*** Supplied data Section Begins ***
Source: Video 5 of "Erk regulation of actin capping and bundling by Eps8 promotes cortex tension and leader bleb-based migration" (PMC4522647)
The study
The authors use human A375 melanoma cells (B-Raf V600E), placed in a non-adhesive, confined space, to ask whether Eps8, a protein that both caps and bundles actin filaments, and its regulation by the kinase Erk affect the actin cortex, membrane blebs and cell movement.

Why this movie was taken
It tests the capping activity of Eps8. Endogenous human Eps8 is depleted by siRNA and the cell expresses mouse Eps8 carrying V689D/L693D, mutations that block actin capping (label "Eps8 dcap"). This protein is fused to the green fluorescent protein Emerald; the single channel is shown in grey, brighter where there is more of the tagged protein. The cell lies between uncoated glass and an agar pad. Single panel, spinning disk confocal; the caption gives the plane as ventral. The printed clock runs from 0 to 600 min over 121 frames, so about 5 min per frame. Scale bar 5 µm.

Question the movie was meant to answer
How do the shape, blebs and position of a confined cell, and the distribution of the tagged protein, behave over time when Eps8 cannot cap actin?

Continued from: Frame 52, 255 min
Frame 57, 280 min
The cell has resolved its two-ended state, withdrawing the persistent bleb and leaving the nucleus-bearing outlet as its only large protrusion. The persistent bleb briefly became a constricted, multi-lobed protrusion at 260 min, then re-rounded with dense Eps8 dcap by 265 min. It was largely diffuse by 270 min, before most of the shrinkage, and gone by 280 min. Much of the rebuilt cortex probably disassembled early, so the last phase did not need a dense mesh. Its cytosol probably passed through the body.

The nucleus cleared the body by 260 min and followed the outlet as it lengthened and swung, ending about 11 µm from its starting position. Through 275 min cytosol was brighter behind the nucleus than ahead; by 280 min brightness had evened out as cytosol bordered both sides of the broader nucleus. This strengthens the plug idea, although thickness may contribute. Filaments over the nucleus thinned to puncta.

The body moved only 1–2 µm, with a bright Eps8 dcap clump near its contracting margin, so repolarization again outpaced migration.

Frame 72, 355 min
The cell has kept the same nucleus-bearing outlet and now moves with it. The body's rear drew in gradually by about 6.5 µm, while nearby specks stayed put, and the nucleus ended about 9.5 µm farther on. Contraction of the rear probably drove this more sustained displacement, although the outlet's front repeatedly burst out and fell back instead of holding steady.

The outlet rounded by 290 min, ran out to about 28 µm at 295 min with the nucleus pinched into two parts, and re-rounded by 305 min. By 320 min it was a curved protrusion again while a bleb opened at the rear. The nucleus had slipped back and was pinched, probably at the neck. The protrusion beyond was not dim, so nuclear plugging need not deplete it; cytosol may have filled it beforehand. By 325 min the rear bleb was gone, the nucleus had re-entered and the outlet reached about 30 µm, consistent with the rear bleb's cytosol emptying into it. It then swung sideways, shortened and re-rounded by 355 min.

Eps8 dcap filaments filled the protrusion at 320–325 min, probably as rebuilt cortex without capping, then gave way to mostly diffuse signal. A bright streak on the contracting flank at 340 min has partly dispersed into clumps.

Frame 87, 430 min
*** Supplied data Section Ends ***
About this task
For this task, write out exactly the lines of the entries above, starting at the line with "Question the movie was meant to answer" and ending at the line with "Continued from: Frame 52, 255 min", both included, and no others.

Answer section
Question the movie was meant to answer
How do the shape, blebs and position of a confined cell, and the distribution of the tagged protein, behave over time when Eps8 cannot cap actin?

Continued from: Frame 52, 255 min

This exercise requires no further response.